According to the article, people generally don't use their real info on this site, but the site is making dubious inferences that allow them to pull the info from other sources to auto-populate the 'real' fields in their site.
Remember when YouTube had a use full real name policy? Arguing it would improve comment quality and would stop harassment etc. Yeah, didn't quite work out at all and thankfully they let the policy fizzle.
Account deleted. I'd love to see the exodus data trends from this decision.
I give it a full 4 days before an opensource alternative is announced
This is the best summary I could come up with:
(Ars will only refer to Monica by her first name so that she can speak freely about her experience using Glassdoor to review employers.)
Although it's common for many online users to link services at sign-up to Facebook or Gmail accounts to verify identity and streamline logins, for years, Glassdoor has notably allowed users to sign up for its service anonymously.

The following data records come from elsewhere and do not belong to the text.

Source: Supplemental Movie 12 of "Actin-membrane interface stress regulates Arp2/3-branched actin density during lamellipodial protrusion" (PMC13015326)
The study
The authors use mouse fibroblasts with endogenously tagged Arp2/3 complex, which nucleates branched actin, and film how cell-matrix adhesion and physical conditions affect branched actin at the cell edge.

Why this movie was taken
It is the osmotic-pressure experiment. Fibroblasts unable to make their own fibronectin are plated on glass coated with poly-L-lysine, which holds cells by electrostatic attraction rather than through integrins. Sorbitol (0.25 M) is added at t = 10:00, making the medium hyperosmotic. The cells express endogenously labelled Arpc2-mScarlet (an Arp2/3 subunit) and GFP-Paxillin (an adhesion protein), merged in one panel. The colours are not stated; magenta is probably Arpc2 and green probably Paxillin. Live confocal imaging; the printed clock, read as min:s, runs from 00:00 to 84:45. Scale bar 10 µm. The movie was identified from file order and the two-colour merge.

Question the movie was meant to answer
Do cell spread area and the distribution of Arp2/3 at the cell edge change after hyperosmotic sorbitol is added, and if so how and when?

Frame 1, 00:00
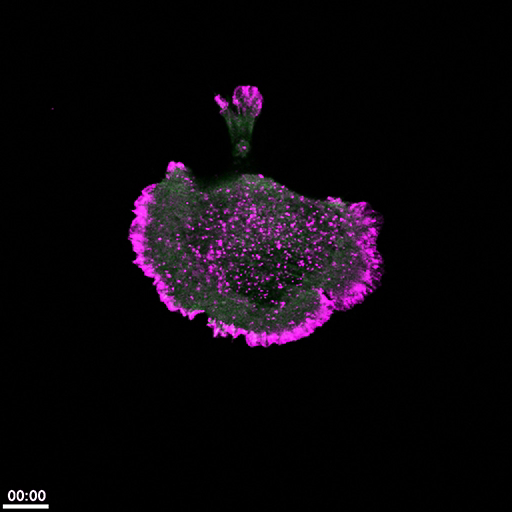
This fibroblast is pushing out lamellipodia around much of its perimeter, before any osmotic challenge. In such cells, Arp2/3 complex, activated at the membrane by WAVE downstream of Rac, branches new actin filaments off existing ones. Their growing ends push the membrane outward against its tension, while the network flows rearward and is disassembled. Integrin adhesions containing paxillin normally anchor that network and signal back to Rac. Here the cell makes no fibronectin and sits on poly-L-lysine, so charge probably provides most of its attachment.

Assuming the stronger signal is Arpc2, Arp2/3 fills a band a few micrometres deep along both flanks and the front, broken by small notches. The concave rear margin largely lacks it, so branching is already polarised. Beyond that margin, a stalk ends in small Arp2/3-rich lobes, probably a process still joined to the cell outside the focal plane. Paxillin is mostly diffuse, with no obvious array of large focal adhesions, so the broad lamellipodia do not seem to need them. The many Arpc2 puncta under the body may be endocytic or vesicle-associated actin.

Sorbitol will draw water out, reducing volume and probably hydrostatic pressure and membrane tension. The test is whether spreading and edge Arp2/3 change as a result.

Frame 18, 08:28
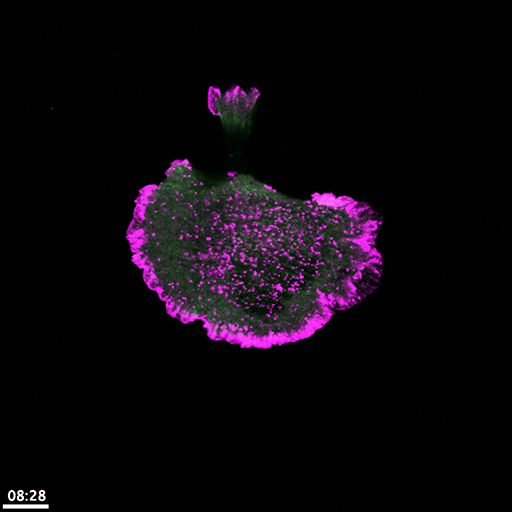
Before sorbitol, the fibroblast holds a nearly steady spread state while its branched-actin edge keeps remodelling. Projected area changes by only about 3% over 8.5 minutes. Most of the flanks shift by less than about a micrometre, although the rear margin beside the stalk draws in 1.5-2 µm. The Arp2/3 band persists along the flanks and front. Polymerisation is therefore probably balanced by rearward flow, retraction and membrane tension, although flow cannot be measured from frames this far apart.

The balance varies locally. Lamellipodium fills the deep cleft between the front and the flank opposite the left one by 05:39, and the smaller notch on the left side of the front is shallower by 08:28. Arp2/3 also builds up at the right rear corner, where a new patch thickens, while the neighbouring flank becomes uneven, with bright folds and fainter lobes that are probably ruffles. The distal lobes on the stalk reshape too.

Paxillin still forms no obvious large adhesions. This baseline matters: edge reshaping without much net area change is normal here, so a sorbitol effect must exceed it.

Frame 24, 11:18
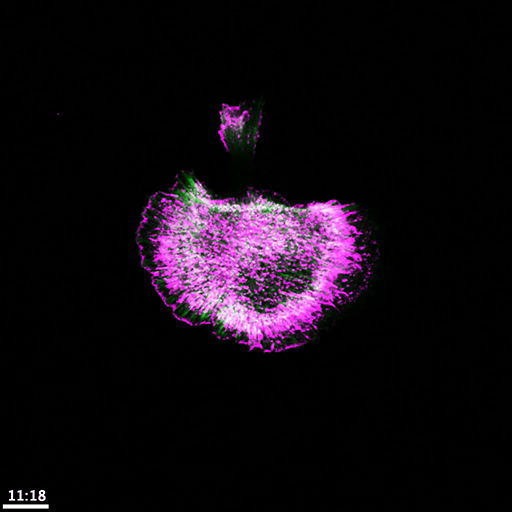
Within 78 seconds of sorbitol addition, the fibroblast's lamellipodial organisation has collapsed: the deep, continuous Arp2/3 band is gone, leaving a thin, interrupted rim separated by a depleted zone from dense radial Arpc2 streaks further in. Water efflux has probably shrunk the cell and crumpled its cortex and membrane, while the branched network contracted inward or disassembled. Lower membrane tension alone would not predict this: in neutrophils it spreads actin assembly around the cell [PMC4900667]. The onset is unresolved because no images fall between 08:28 and 11:18.

The visible footprint shrinks only about 12%, less than this reorganisation suggests. Allowing for drift of the field, the left flank and front withdraw about 1 µm. Arpc2 pulls in 3-4 µm on the right flank, but a faint paxillin-containing sheet remains within about 2 µm of the old edge. The left part of the rear pulls in 3.5-4.5 µm. Charge-based attachment may hold the periphery while the body retracts.

Mean Arpc2 and paxillin both nearly double and overlap across the body, favouring protein crowding, folding or a change in focus over new Arp2/3 assembly alone. Paxillin streaks at the left rear corner and front-left margin could be adhesions or stretched cytoplasm.

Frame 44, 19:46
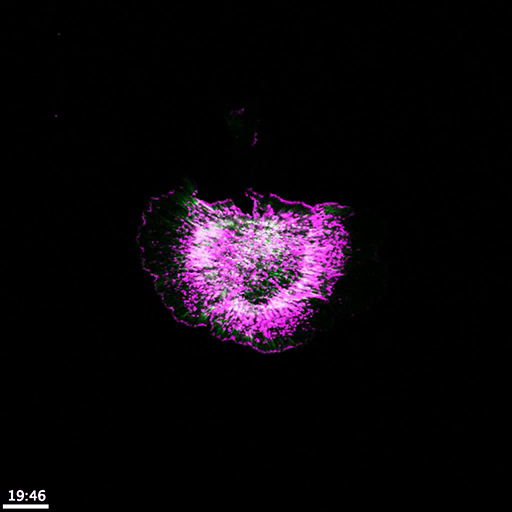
The fibroblast's footprint and its dense interior come apart: the outer edge stays nearly pinned while the Arpc2- and paxillin-rich body draws inward. The body's area falls by about a quarter, but the full footprint, faint sheet included, falls only about 8%. The left and front margins barely move, yet the left side of the body recedes roughly 5–6 µm and the rear also pulls back, exposing a thin Arp2/3 line there. The deep band does not recover. Arp2/3 persists mainly as a fine rim, now more continuous along the front, so some branching probably continues without making a broad network.

The retreat is fast at first and then dies away: nearly two-thirds of the body's shrinkage is over by 14:07, and almost all of it by 16:57. Continued contraction of the cortex, a falling cell height or slow actin disassembly could all produce this tail after the first water loss; charge attachment probably retains the thin sheet. On the right, edge Arpc2 fades, but the faint sheet still reaches about as far out as at 11:18.

The stalk lobes lose nearly all signal, through disassembly, retraction or a focus change. Paxillin streaks at the left rear corner dim, arguing against a strengthening adhesion.

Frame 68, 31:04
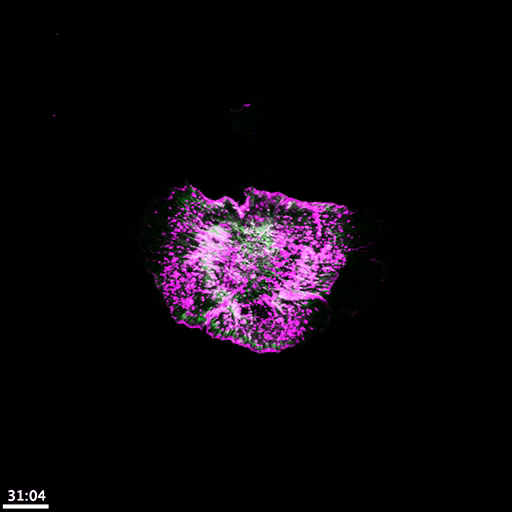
The fibroblast has begun to reoccupy its collapsed periphery without rebuilding a broad lamellipodium. The inward retreat stops by 22:36 and reverses by 25:25: Arpc2-rich material moves about 3 µm back out into the lower part of the depleted left zone, mostly by 28:15, and also refills much of the front and rear, while the dense interior loosens into coarser puncta. Regulatory volume recovery through ion uptake could produce this. In glioma cells, volume recovery begins about 10-12 minutes after a milder hyperosmotic step [PMC3936893], and the reversal here comes 12-15 minutes after sorbitol. Cortical relaxation or a change in cell height could look the same. Ongoing contraction alone no longer fits.

Arp2/3 strengthens at the rear and front edges into a thicker, more continuous rim, consistent with renewed local branching, and the rear notch narrows. But the upper left rim fades, so recovery is uneven, and the outer footprint, smallest at 22:36-25:25, gains little. Weak Arpc2 lines beyond the right body support a thin sheet or retained membrane strands there.

Paxillin forms short radial streaks behind the front rim. These could be small adhesions or cytoplasm between folds, and do not establish integrin anchorage.

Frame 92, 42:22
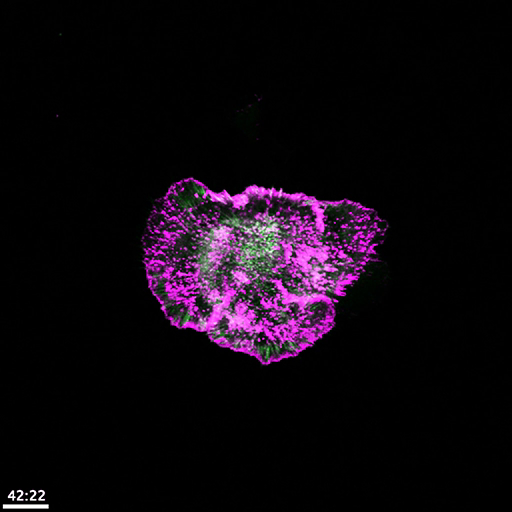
The fibroblast is now respreading under sustained hyperosmotic load, with Arp2/3 returning to its periphery as a thin rim rather than the original deep band. Allowing for drift, Arpc2-rich material advances about 5-7 µm at the right rear corner and 4-5 µm on the upper left. Much of that gain refills the faint sheet left behind earlier, so it supports a retained periphery. The front tip, by contrast, pushes about 2 µm past its previous rim, indicating real protrusion. Visible area rises by about a quarter, close to its pre-sorbitol value.

Recovery is gradual and uneven. The right begins filling by 33:54, the left rim becomes nearly continuous by 42:22, and a rounded lobe forms at the right of the front. The lower right flank still lags. Meanwhile the dense interior thins, fitting volume recovery or cortical relaxation plus renewed branching, although volume is not measured.

Paxillin streaks persist and sharpen behind the front rim and at the left rear corner. This makes small adhesions more plausible, perhaps on serum-derived or non-fibronectin matrix, but folds remain possible.

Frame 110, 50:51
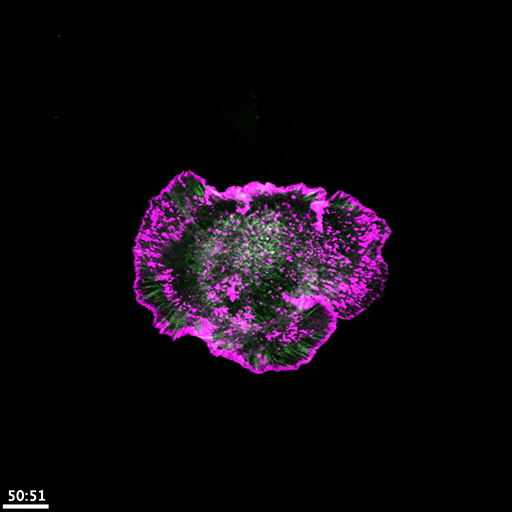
The fibroblast moves from refilling its collapsed periphery to protruding around most of its perimeter, although sorbitol is presumably still present. After allowing for drift, the left flank and front extend about 2-3 µm and the left rear lobe 1-2 µm, slow but cumulative growth. The lower right flank differs: Arpc2-rich material advances about 6 µm, roughly half by 48:01 and half after, but stops near the faint margin already there. This supports refilling of a retained sheet. The footprint passes its pre-sorbitol area by 48:01 and is about 12% larger at 50:51.

Arp2/3 now forms a thicker rim along the left and front, and a band 2-3 µm deep at the rear, which largely lacked one before sorbitol. Recovery is therefore rebuilding branching in a new pattern. Meanwhile interior clumps thin and the radial fold on the left largely disperses, consistent with relaxation and flattening; Arp2/3 may be redistributing outward.

Paxillin streaks multiply and lengthen behind the left and front rims while coarse Arpc2 puncta still fill much of the left, and they often have no matching Arpc2. That favours adhesions over folds, so integrin engagement may now assist respreading, though its ligand is unknown.

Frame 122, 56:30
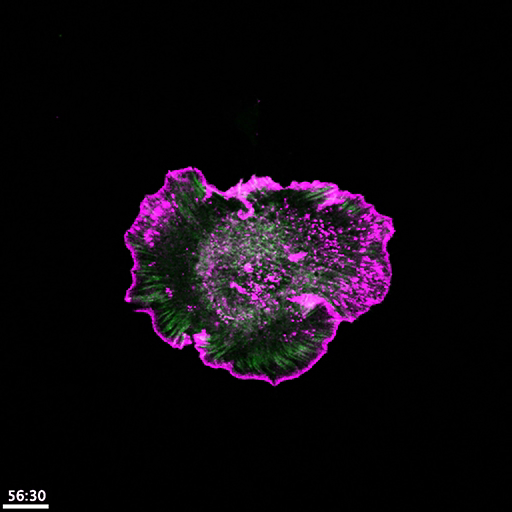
The fibroblast is shifting from simple respreading to adhesion-backed spreading along the left and front. Paxillin streaks there lengthen into dense radial arrays behind the edge, with little matching Arpc2, which strengthens the case for integrin adhesions on an unknown ligand. Corrected for drift, the front tip and parts of the left flank advance about 2-2.5 µm. The mid-left edge barely moves, leaving concave arcs between points, perhaps where tension pulls between anchored sites.

Arp2/3 contracts to a sharper, thinner rim in these sectors, so the edge still gains area without a deep branched network. Arpc2 puncta clear from much of the left by 53:40 and from the front by 56:30, but remain abundant on the right, where paxillin streaks are sparse and the edge gains under 1 µm. Adhesion and network clearance may be linked, or flattening may simply reduce overlying actin in focus.

At the rear, the cleft beside the right lobe fills in, while the broad front-left indentation narrows as the lobes beside it grow.

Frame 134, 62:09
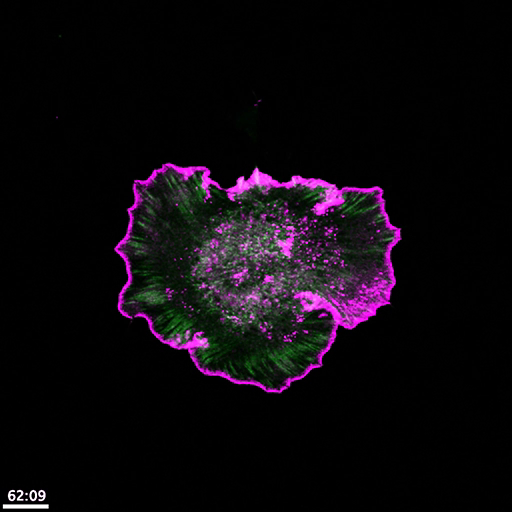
The fibroblast extends adhesion-backed spreading to sectors that had lagged, still with sorbitol presumably present. At the left rear, the outer Arpc2 patch disperses by 59:19, leaving a thin Arp2/3 rim and radial paxillin streaks as the edge advances about 3-4 µm. At the right rear, paxillin streaks are already clear beside the rear cleft at 56:30, while coarse Arpc2 still lines the edge. They lengthen toward the corner by 59:19 and by 62:09 fan out behind a squared corner, now cleared of puncta, that has gained up to about 4 µm. The lower right flank keeps dense puncta but advances 1-2 µm.

Dispersal of the coarse network and adhesion growth therefore keep occurring together, but neither consistently comes first; flattening could drive both. The pattern also suggests that a narrow Arp2/3 rim suffices for protrusion once adhesions resist rearward flow.

Spreading lobes meet at the front-left cleft, leaving Arpc2-rich folds inside the joined margin. The middle of the rear stays Arpc2-rich and ruffled and gains little, probably because its actin folds back rather than gaining traction. Elsewhere, points and concave arcs suggest tension between anchored sites.

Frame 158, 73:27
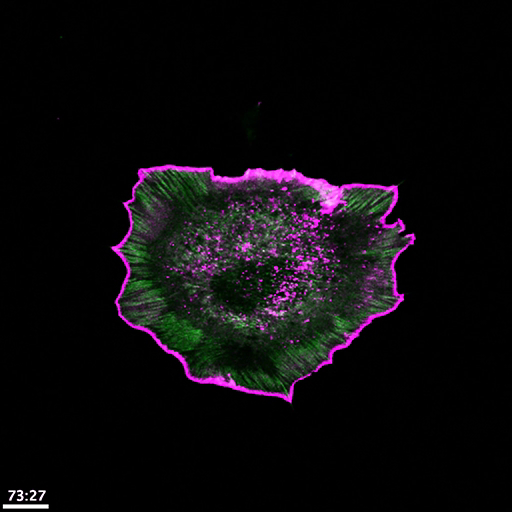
The fibroblast finishes joining its lobes into one nearly continuous adhesion-backed margin, then comes under visible edge tension. The deep cleft between the front and lower right flank closes between 64:58 and 67:48, and its Arpc2-rich fold disperses. The front-left fold follows by 70:37, as that indentation fills by roughly 3 µm. On the lower right flank, dense Arpc2 puncta thin slightly ahead of the main growth of paxillin streaks, though the two overlap within about one imaging interval.

A paxillin-poor oval, probably the nucleus, becomes distinct in the interior by 64:58. A fainter dim zone lay toward the front of the body before sorbitol, so the nucleus is probably coming back into view rather than newly exposed. This fits flattening toward the substrate, although a focus shift could also reveal it.

The front tip and right corners sharpen, extending about 2-3 µm, while the edge between the right-hand points bows inward. By 73:27 the notch there is nearly 6 µm deep, mainly because the points beside it advance; its base gives way little, leaving small remnants. Contractility pulling between anchored sites, with local detachment, is probable. Arp2/3 stays a thin rim elsewhere, but the middle rear keeps its thick band and gains little, though its edge smooths.

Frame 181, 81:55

The EFF regularly defends Glassdoor users from being unmasked by retaliating employers.
She decided to go through with a data erasure request, which Glassdoor estimated could take up to 30 days.
In the meantime, her name remained on her profile, where it wasn't publicly available to employers but it could be used to link her to job reviews if Glassdoor introduced a bug in an update or data was ever breached, she feared.
"No one has the ability to see your user profile and the contents within it, meaning no one, including your employer, will be able to see your details," Glassdoor's employee wrote.
The original article contains 586 words, the summary contains 165 words. Saved 72%. I'm a bot and I'm open source!
Went to my glass door app to check and the first question was "what is your name? First last?"